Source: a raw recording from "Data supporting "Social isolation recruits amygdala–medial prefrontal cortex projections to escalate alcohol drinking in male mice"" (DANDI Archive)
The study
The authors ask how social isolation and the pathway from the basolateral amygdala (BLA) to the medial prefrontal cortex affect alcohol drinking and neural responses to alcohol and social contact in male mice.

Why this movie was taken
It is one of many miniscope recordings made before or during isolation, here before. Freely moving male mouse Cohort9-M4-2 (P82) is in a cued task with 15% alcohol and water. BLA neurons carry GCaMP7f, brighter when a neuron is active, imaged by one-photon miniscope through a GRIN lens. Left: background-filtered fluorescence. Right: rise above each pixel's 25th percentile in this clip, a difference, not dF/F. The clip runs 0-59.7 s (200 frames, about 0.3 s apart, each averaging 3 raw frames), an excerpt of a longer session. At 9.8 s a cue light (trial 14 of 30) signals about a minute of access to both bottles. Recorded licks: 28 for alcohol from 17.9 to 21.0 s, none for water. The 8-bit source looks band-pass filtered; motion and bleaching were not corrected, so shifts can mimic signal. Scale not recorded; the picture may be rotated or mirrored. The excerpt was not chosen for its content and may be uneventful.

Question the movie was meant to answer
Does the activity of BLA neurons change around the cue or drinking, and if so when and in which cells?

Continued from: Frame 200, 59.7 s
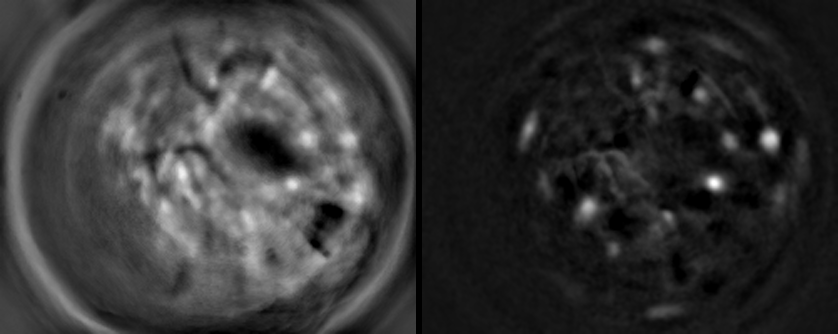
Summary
Principal neurons in the BLA generally fire sparsely under local inhibition. Calcium entering with spikes brightens GCaMP7f, then is cleared. Here, activity passed between small sets of cells for about a minute, with no population-wide burst. Before the cue (0–9.6 s), the looping-vessel cell was strong at 0.0 s and burst again to the same level at 5.4 s, while others rose and fell; the moderate neuron peaked at 9.3 s. After the light at 9.8 s, three cells began to rise by about 11.1 s. The looping-vessel cell peaked at 12.0 s and was well down by 16.8 s, before drinking; a small cell near the edge peaked at 12.3 s and another at 13.8 s. Around the alcohol licks (17.9–21.0 s), two cells near the field's edge strengthened: one, already active after the cue, from 18.0 to 19.5 s, the other from 18.9 s to a peak at 21.9 s. Without further licks, a pair below the looping vessel emerged by 28.2 s, and the elongated cell fired strongly at 30.3–33.6 s and again around 41–47 s. The edge-ward cell from the clip's start fired again at 34.8–37.2 s. Cells below the looping vessel were active at 46–52 s, and others across the dark central area at 54–59.7 s. Tissue shifts repeatedly mimicked or hid weak signals.

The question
The movie answers this only partly. Individual BLA neurons clearly change activity, but it cannot tie those changes to the cue or to drinking. The looping-vessel cell's post-cue rise is real, but it matches its levels at 0.0 and 5.4 s, so it may be one more spontaneous burst. The two smaller cells that rose with it were near their lowest level before the light and are at least as good cue candidates. Rises did not start clearly more often just after the light than at other times. In other work, BLA principal-cell activity follows reward and shifts to a learned cue (PMC7529459), so a response is plausible. The best drinking candidate is the edge cell that was silent until 18.6 s, a second after the first lick, and peaked at 21.9 s; it did not approach that level again. Its neighbour rose with the first licks but also after the cue and again at 22.5–22.8 s without licks. Cells also rose before the cue (5.4, 6.3–6.9, 9.3 s) and long after drinking (30.3, 41.7, 59.4 s). One trial, no water licks and uncorrected motion prevent a test of selectivity.

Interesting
1. The elongated cell fired in three episodes (about 24.6, 30.3 and 41 s), the last two lasting seconds. This could reflect intrinsic bursting or a repeated behaviour. I am confident of the activity and of its identity, because the source stays in the same place once displacement is allowed for. Cell tracking with synchronized behaviour video, plus slice recordings of identified BLA cells, could test this.

2. The elongated cell's close neighbour followed it by about a second twice (24–25.8 and 30.3–32.4 s) but not at 41 s, and had burst alone at 13.8 s. The delay argues against light spillover; a weak, delayed link or shared input is possible, and so is chance. Across the field, neighbouring cells were not more alike in time than distant ones, so local clusters are not supported, although the source's filtering could mask some similarity. Source separation, shuffled controls and two-photon imaging would help.

3. The looping-vessel cell is bright in the raw fluorescence at 0.0, 5.4 and 12.0 s, then sinks to its surroundings by about 28 s and stays low apart from a brief partial rise near 40 s. A rod-shaped, long-bright source near the vessel on the far side of the central dark area has dimmed by 59.7 s. Falling firing, perhaps by inhibition, is possible; confidence is moderate for the first cell and low for the second, where focus could have changed. Focus checks, repeated trials and interneuron silencing could test it.

#### [Problem description]
Go through the entries. Report every line that contains the word "mice".

#### [Response area]
Source: a raw recording from "Data supporting "Social isolation recruits amygdala–medial prefrontal cortex projections to escalate alcohol drinking in male mice"" (DANDI Archive)
The authors ask how social isolation and the pathway from the basolateral amygdala (BLA) to the medial prefrontal cortex affect alcohol drinking and neural responses to alcohol and social contact in male mice.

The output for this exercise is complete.